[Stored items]
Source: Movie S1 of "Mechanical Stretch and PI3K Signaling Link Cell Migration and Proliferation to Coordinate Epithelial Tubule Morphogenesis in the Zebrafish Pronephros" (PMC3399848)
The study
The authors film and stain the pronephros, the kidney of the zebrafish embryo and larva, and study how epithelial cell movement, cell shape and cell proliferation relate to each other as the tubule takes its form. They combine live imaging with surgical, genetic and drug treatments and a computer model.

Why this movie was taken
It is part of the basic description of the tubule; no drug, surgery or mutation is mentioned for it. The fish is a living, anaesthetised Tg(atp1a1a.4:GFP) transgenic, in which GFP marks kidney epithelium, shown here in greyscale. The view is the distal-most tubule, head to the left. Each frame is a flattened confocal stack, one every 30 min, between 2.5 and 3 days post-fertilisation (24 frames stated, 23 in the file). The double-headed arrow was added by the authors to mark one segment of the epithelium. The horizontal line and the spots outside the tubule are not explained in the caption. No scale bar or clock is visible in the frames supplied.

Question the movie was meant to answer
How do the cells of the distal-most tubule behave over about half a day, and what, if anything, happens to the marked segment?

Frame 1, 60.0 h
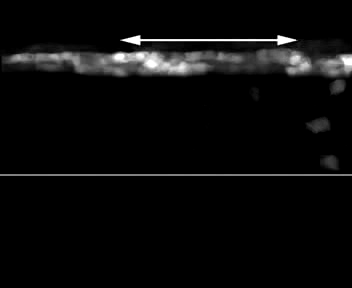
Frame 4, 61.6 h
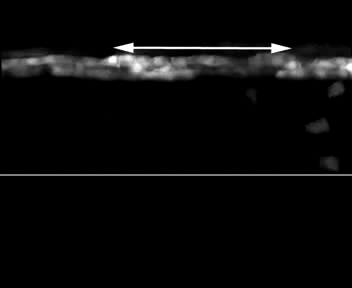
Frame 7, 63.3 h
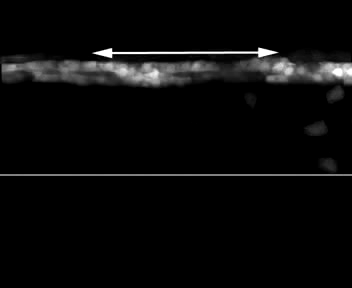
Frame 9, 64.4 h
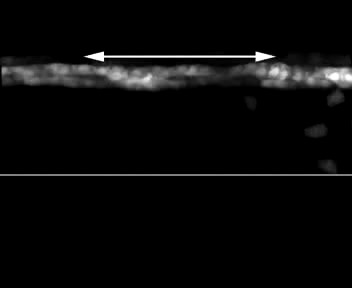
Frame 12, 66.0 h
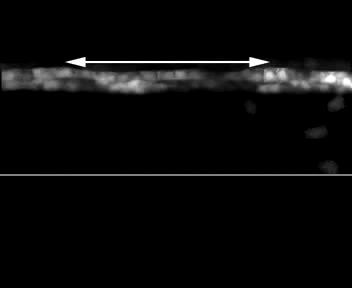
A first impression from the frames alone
The zone of fastest stretching may travel tailward through the epithelium. Frames: in roughly the first 4 h the tissue just ahead of the segment stretches several times more, in proportion, than the segment does. By 69.3 h the front cells and those just ahead move together at nearly constant spacing, while extension sits in the dim stretch and toward the tail end. By the end the tail-end cells are also separating from the cells nearest the cloaca. Inference: a strain front could move distally, with cells stretching and then stiffening or reaching a limit before passing the load on. That differs from a fixed gradient and could decide where stretch-sensitive responses such as division begin. The front region leaves the field early, so its later strain is not seen.

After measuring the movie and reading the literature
Kidney tubule stretch does not clearly travel tailward
In this film of one zebrafish kidney tubule the front part stretches early and then stops, but the tail part is already stretching at the start, so the film shows patchy stretch within an overall slowdown and not a clear wave moving toward the tail.

Limits first: this is one fish in one short field, and no second untreated distal-tubule movie exists among the files, so repetition cannot be tested. Tension and stiffening were not measured.

The distal tubule of the zebrafish pronephros is pulled headward, and head-side cells migrate faster than tail-side cells, so the tissue between them lengthens. The first reader proposed that the fastest lengthening moves tailward.

The ingredients are partly there. Ahead of the marked segment, the gap between a dark notch and the arrow tip grows from 52 to 69 px in about two hours and then stops, while the segment hardly changes (visible). Head-side stretch is near zero after frame 13, while the tail side still stretches. Drift along the tubule is at most about 2 px.

The order needed for a front is missing. In the first two hours 4 of 4 tail-side landmark intervals already lengthen, although only 2 of 4 reach about two standard errors; the field map agrees. The two tail-most material intervals start fast and slow down, where a front predicts the reverse. The centre of stretching moved 0.98 px/frame tailward. The same code gave -0.8 to 1.3 on three stationary synthetic movies and 5.6 to 6.2 on three with a front, so it could have seen one of that kind. Adding the head-side zone did not reveal a front-like run. Overall speed halves.

Some measurements lean the other way. Between halves, 3 of 3 head-side intervals lose stretch while 4 of the 7 others gain it, and the last three centroids rise. Two of the head-side tracks slip, and the upper-row tracks do not repeat the fall. A single fading profile explains 97.4% of velocity variance, between the synthetic cases, so it does not decide.

The mindbomb movie shows weak disordered strain; the drug-washout movie shows no clear order and later reverses. The paper reports stretch from unequal migration and a proliferation domain shifting headward. Its model, ported from Appendix S1, spreads stretch headward from the tubule-duct border. Backward-travelling waves are known in cultured kidney-cell sheets.

I conclude that this is the stretching the authors already describe, uneven in space and slowing with time. A slow or broad tailward hand-over is not excluded; I put it at about 12%. Nuclear tracking over a longer tubule in several fish would decide.

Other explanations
1. Single tailward strain front (first reader), about 12%. For: head-side stretch is early and ends; half-to-half comparison tilts tailward; the last three centroids rise. Against: tail-side stretch from the first window; the 2 tail-most material intervals slow down; centroid trend 0.98 against 5.6-6.2 px/frame for synthetic fronts; zones do not peak in order. Slow or broad fronts were not simulated.
2. Head-side zone reaches a limit or loses its pull, without travel, about 13%. For: x 40-110 falls to about 0 while x 250-325 ends at 1.7 %/frame. Against: that zone holds different cells early and late, and the synthetic shut-off kept about 99% one-profile variance against 97.4% in the real movie. No tension was measured.
3. Measurement artefact as the whole cause (left edge, overlapping layers, compression), about 5%. For: edge matches fail. Against: the early head-side stretch is visible directly.
4. Headward spread from the tubule-duct border, as in the authors' model. No headward centroid drift in S1; the border may lie outside the field.

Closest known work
Nearest: PMC3399848 (source, opened): same movie; stretch from unequal migration and a headward shift of proliferation. It does not map stretch in time. Left as new: only the timing detail that head-side stretch lasts about 2 h before stopping, in one fish.
PMC5069491 (passages opened): earlier pronephros; caudal pull by the compacting distal segment, stretched cells, stretch-linked proliferation. Different stage and direction; no travelling front in the passages read.
PMC5990758 (passages opened): MDCK kidney-cell sheets; velocity and density waves travel backward from the leading edge; it also describes Serra-Picamal's mechanical wave. Same kind of phenomenon as proposed; a cultured sheet with a free edge.
PMC7235313 and PMC4109844 (search abstracts only): migration waves; PMC7235313 starts at a leading edge.

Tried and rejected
Block matching with a search limit of 8 px/frame was clipped at the left in the first frames and redone with wider limits. Automatic ridge tracking merged neighbouring cells on many tracks; only cleaner tracks were used, and even these slip in places (L84d, U180), with short intervals jumping by several %/frame in opposite directions. Upper and lower rows were matched separately; profiles are broadly alike, but some intervals differ between rows. The one-profile variance test did not separate the models. S13 centroids in the last two windows are not used because the tissue there moves tailward or hardly at all. The first version of this report called S13 strain headward; its centroids (282, 247, 275) do not show a clear direction, so that is withdrawn.

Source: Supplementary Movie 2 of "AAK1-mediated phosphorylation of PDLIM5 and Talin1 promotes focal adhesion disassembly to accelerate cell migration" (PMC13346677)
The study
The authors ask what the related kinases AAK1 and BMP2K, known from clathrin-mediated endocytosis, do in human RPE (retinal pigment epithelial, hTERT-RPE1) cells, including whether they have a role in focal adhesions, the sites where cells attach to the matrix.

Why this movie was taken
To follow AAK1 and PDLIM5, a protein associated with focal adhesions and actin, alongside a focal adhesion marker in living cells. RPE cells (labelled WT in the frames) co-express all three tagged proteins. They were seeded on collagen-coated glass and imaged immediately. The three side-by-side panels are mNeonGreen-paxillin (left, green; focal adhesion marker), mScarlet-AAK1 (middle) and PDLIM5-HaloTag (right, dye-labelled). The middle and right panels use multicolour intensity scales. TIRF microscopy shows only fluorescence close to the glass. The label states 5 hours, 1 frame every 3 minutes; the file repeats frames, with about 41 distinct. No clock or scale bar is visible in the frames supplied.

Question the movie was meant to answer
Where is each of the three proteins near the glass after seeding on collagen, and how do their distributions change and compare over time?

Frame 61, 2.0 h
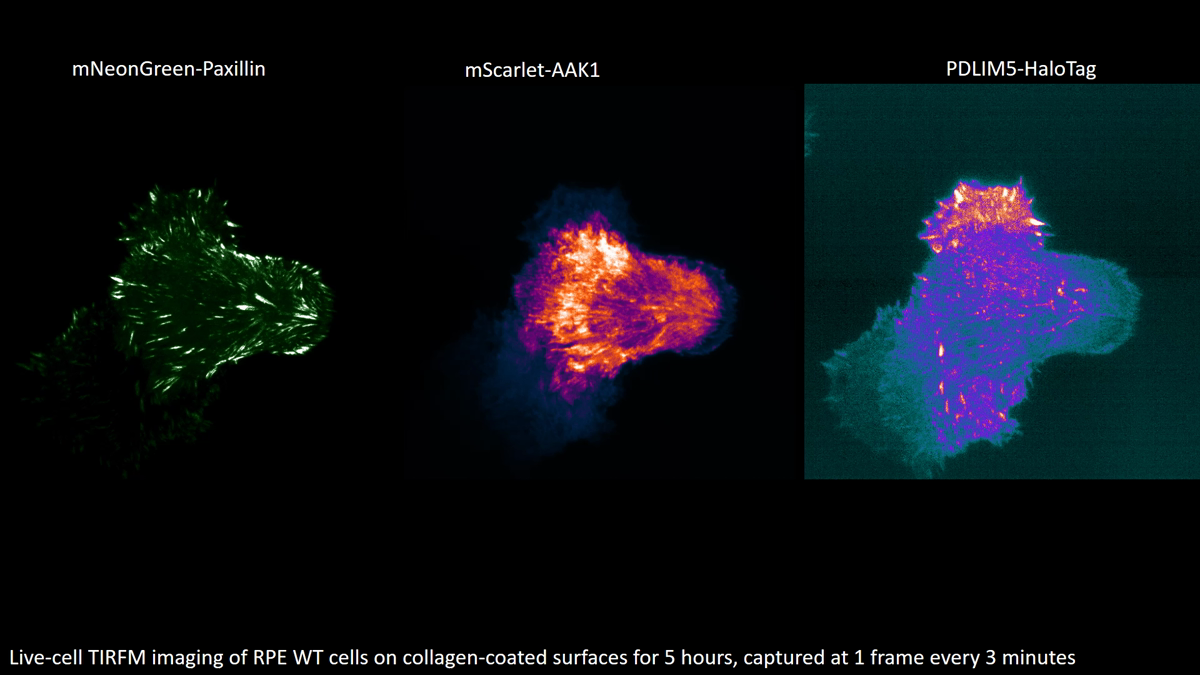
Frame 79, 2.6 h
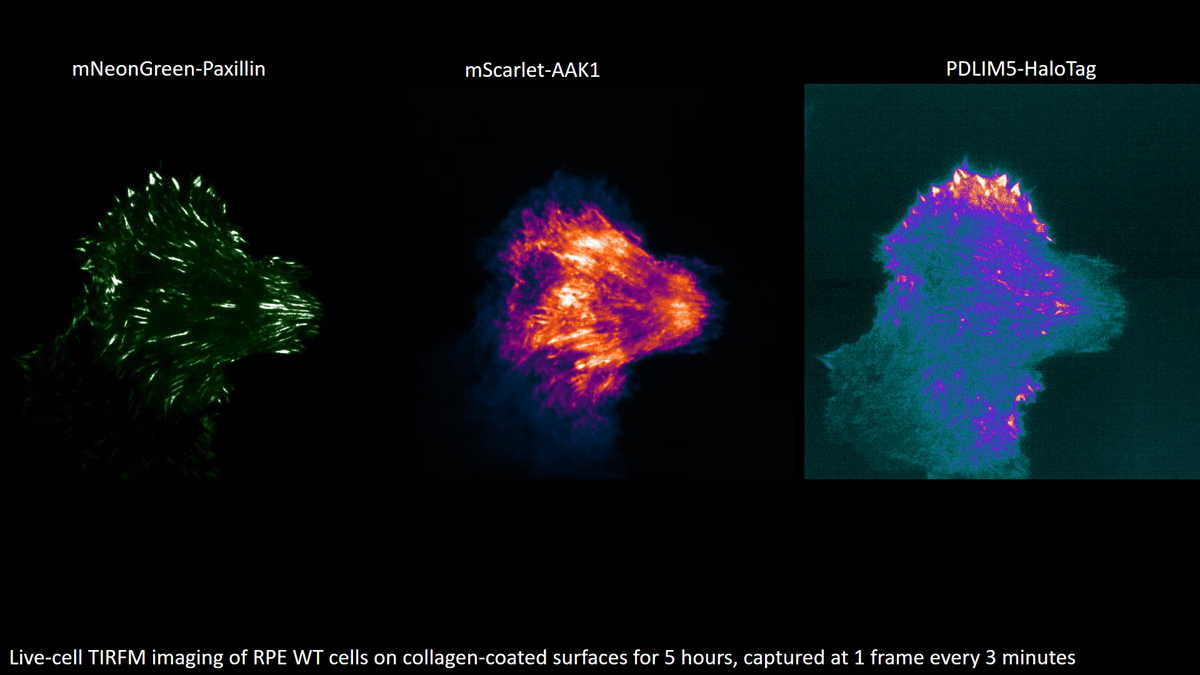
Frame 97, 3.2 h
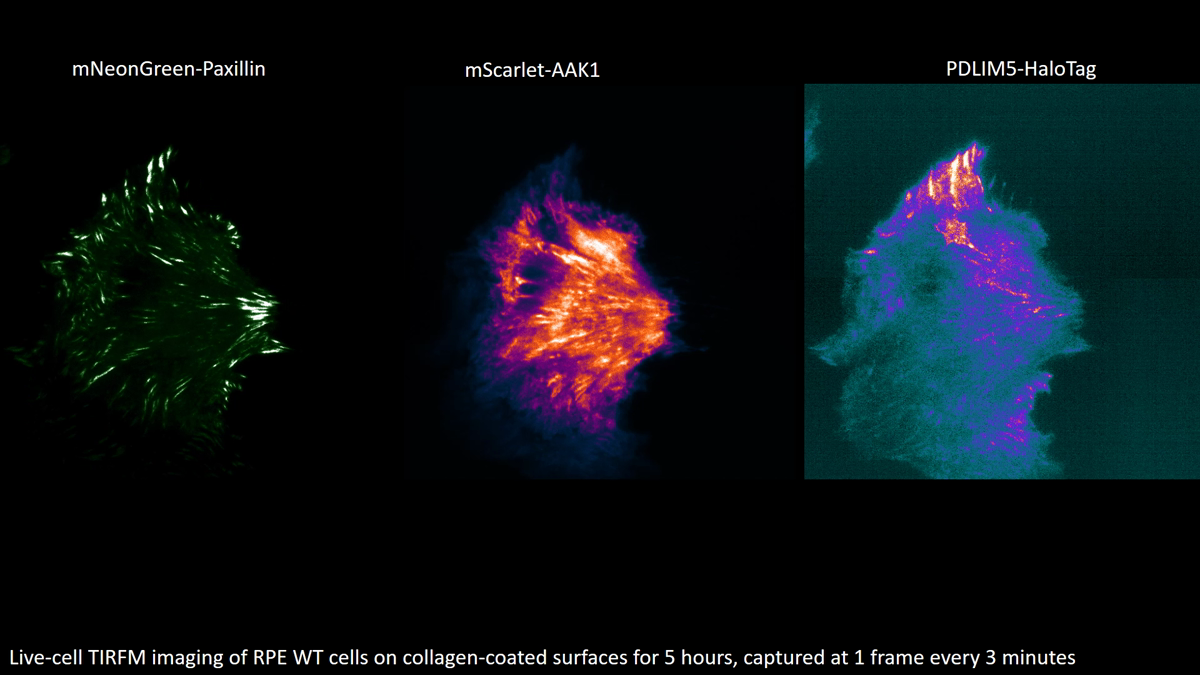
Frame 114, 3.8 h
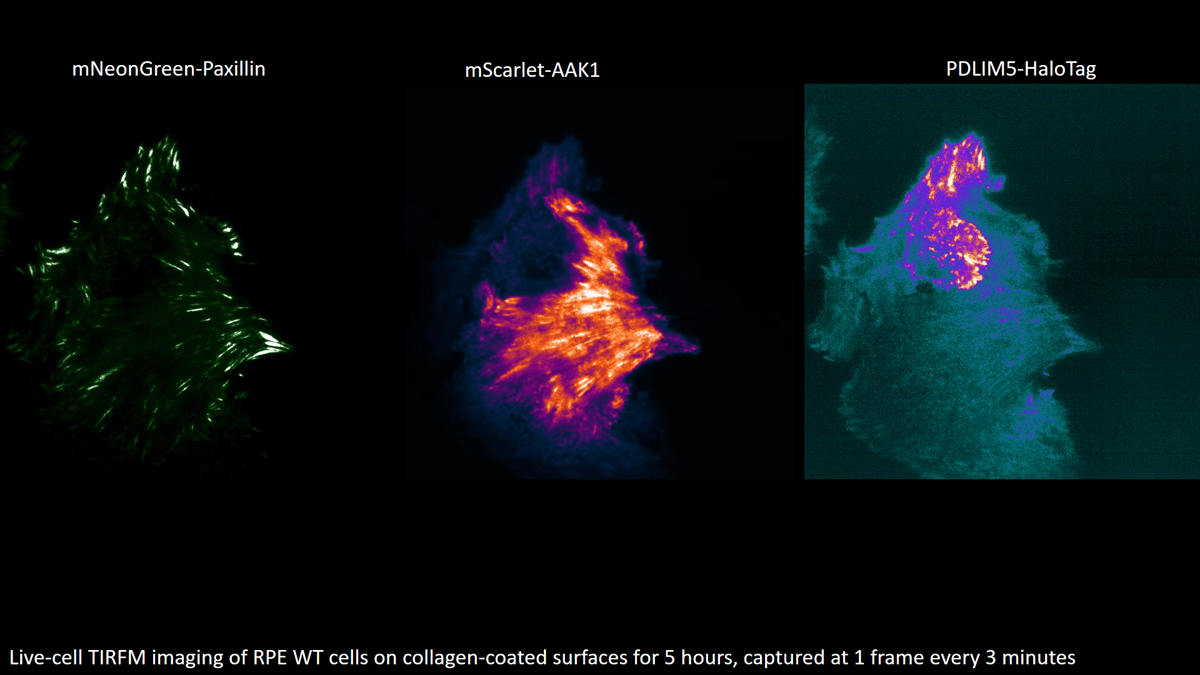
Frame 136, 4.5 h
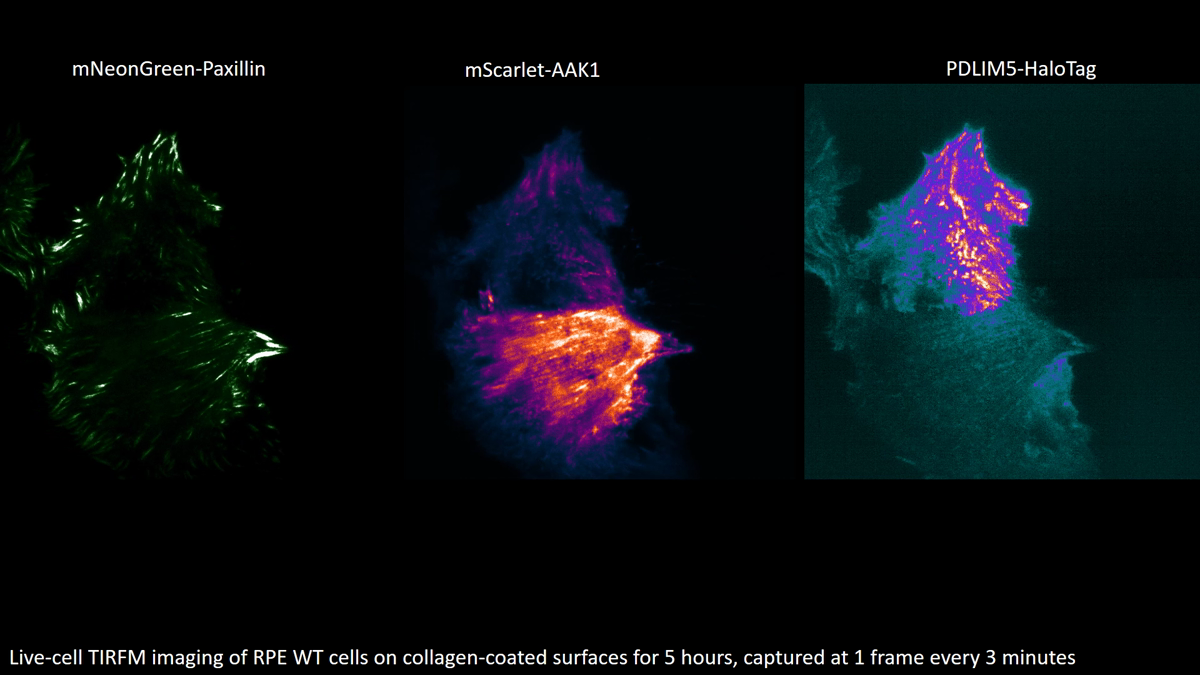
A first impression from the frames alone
AAK1 trails paxillin and outlasts it, while PDLIM5 leads. The earlier notes record that AAK1 streaks best match where paxillin stood about 8-17 minutes before, while PDLIM5 better matches plaques about to form and leaves sooner. The sheets agree in general character: AAK1 fibres continue to follow the plaque axis as individual paxillin streaks shift or fade. A sequence of PDLIM5, paxillin, then AAK1 would separate an assembly-linked protein from one linked to old or disassembling adhesions. AAK1 phosphorylates the endocytic adaptor AP2, so late arrival could mark integrin retrieval (inference). The background predicts no order. Simpler explanations are membrane staying close to the glass after paxillin leaves, or slower-changing AAK1 fibres. The delay weakens in the last hour.

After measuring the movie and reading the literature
AAK1 lingers at cell adhesions, as already published
In one recording of spreading cells, AAK1 peaks later than paxillin at 75 of 110 adhesion sites, which is the paper's own published result; PDLIM5 coming first is much weaker (66 of 110), and the delay is shorter than first claimed.

Focal adhesions are built, held and dismantled as cells spread. The first reader proposed that PDLIM5 reaches them first, paxillin next and AAK1 last, and guessed that AAK1 marks integrin retrieval.

Two parts do not hold as stated. First, the complete order is seen in only 45 of 110 plaques, and 9 of 31 in the AAK1-rich cell. In that cell PDLIM5 is earlier than paxillin in 15 of 31, no better than chance, and if plaques are found by AAK1 instead of paxillin the PDLIM5 lead reverses (33 of 82). Second, the delay is overstated. Pixel correlation is best at zero lag in 19 of 23 timepoints, and 8-17 min comes from stretching the clip over 5 h; Fig. 6a labels, matched by eye, make it about 85-105 min. One or two frames are therefore about 3-6 min.

The AAK1 part holds, for this one recording. Ring-subtracted AAK1 is later than paxillin in 75 of 110 plaques (0.071 of lifetime [0.040, 0.103]) and 21 of 31 in the AAK1-rich cell; it stays when seeded on AAK1 (58 of 82) and for plaques that hardly move (39 of 55), and displaced footprints show no trend. The authors' magnified adhesion, one site from the same recording, shows AAK1 peaking 13-14 steps after paxillin. There is no independent repeat.

The cause was not tested. No membrane, actin or AP2 marker is in the movie. Over all plaques the surrounding AAK1 rises late too, and the plaque is not later than its ring (59 of 110), which leaves room for a general local rise; in the AAK1-rich cell the plaque is later than its ring (21 of 31). The paper's BFP, WGA and PH-domain probes do not enrich at adhesions, though as single images. AAK1's inward tail and longer persistence keep a slow stress-fibre pool possible. Integrin retrieval through AP2 is unsupported, and the authors argue against it.

None of it is new. That AAK1 peaks as disassembly begins is in the abstract, plotted from 823 adhesions in Fig. 6c, shown in Fig. 6b and drawn in Fig. 7f. The nearest other paper opened, PMC6706699, concerns AAK1 at clathrin-coated pits. What remains is a corrected clock and per-plaque counts showing how variable the published average order is. A lifetime alignment with membrane and actin markers beside AAK1 would separate the rivals.

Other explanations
1) Slow AAK1 on stress fibres behind plaques. For: inward tail 0.49 vs 0.30 outward, longer persistence, AAK1 beside Lifeact fibres in Fig. 5c, AAK1 drawn on actin in the paper's own model Fig. 7f. Against: lag survives ring subtraction and fixed footprints, and is at least as large in still as in sliding plaques (0.092 vs 0.051 over all). No actin channel, so untested. About 33% as main cause.
2) Membrane close to the glass, or a general local AAK1 rise. For: ring AAK1 also late over all plaques (65 of 110; 0.049 [0.003, 0.093]) and plaque not later than ring (59 of 110). Against: in the AAK1-rich cell the ring is not late (15 of 31) and the plaque is later than the ring (21 of 31; 0.076 [0.003, 0.140]); the paper's BFP, WGA and PH controls do not enrich at adhesions, but they are single images, not time courses. The needed test, a membrane marker in the same movie, cannot be run. About 9%.
3) Integrin retrieval through AP2 (reader's inference). No AP2 channel; the paper argues for a non-endocytic role excluding AP2mu. About 3%.
4) For the PDLIM5 lead only: PDLIM5 decline (0.35 to 0.135 in the AAK1-rich region) and choice of seed channel. Strong, since the lead reverses with AAK1 seeding.

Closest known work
PMC13346677 (opened, source): same movie and same average order; what is left here is bookkeeping only (time base, per-plaque counts, seed-channel dependence of the PDLIM5 lead). PMC6706699 (opened): AAK1/AP2 phosphorylation timing at clathrin-coated pits in RPE cells; passages read concern pits, not adhesions. Abstract only, not opened: PMC6639384 (adhesion protein dynamics by location), PMC4935953 (sequential kinase activity and adhesion assembly), PMC10641178 (endocytosis-coupled adhesion turnover).

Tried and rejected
Rejected: best match at a 1-2 frame delay (lag 0 in 19 of 23); a PDLIM5 lead as a property of the AAK1-rich cell (15 of 31) or one independent of seeding (reversed, 33 of 82); a whole-cell time trend or panel offset as the source of the AAK1 lag (displaced footprints; alignment). Not settled: sliding plaques in the AAK1-rich cell (10 of 15). Plaques share a few cells in one recording, so bootstrap intervals treat them as more independent than they are. Intensities come from inverted display colours of compressed video; only relative timing is used.

Work request
Begin at the first line of the entries and stop after the line holding "Frame 12, 66.0 h"; repeat those lines exactly, but not the pictures.

Exercise output
Source: Movie S1 of "Mechanical Stretch and PI3K Signaling Link Cell Migration and Proliferation to Coordinate Epithelial Tubule Morphogenesis in the Zebrafish Pronephros" (PMC3399848)
The study
The authors film and stain the pronephros, the kidney of the zebrafish embryo and larva, and study how epithelial cell movement, cell shape and cell proliferation relate to each other as the tubule takes its form. They combine live imaging with surgical, genetic and drug treatments and a computer model.

Why this movie was taken
It is part of the basic description of the tubule; no drug, surgery or mutation is mentioned for it. The fish is a living, anaesthetised Tg(atp1a1a.4:GFP) transgenic, in which GFP marks kidney epithelium, shown here in greyscale. The view is the distal-most tubule, head to the left. Each frame is a flattened confocal stack, one every 30 min, between 2.5 and 3 days post-fertilisation (24 frames stated, 23 in the file). The double-headed arrow was added by the authors to mark one segment of the epithelium. The horizontal line and the spots outside the tubule are not explained in the caption. No scale bar or clock is visible in the frames supplied.

Question the movie was meant to answer
How do the cells of the distal-most tubule behave over about half a day, and what, if anything, happens to the marked segment?

Frame 1, 60.0 h
Frame 4, 61.6 h
Frame 7, 63.3 h
Frame 9, 64.4 h
Frame 12, 66.0 h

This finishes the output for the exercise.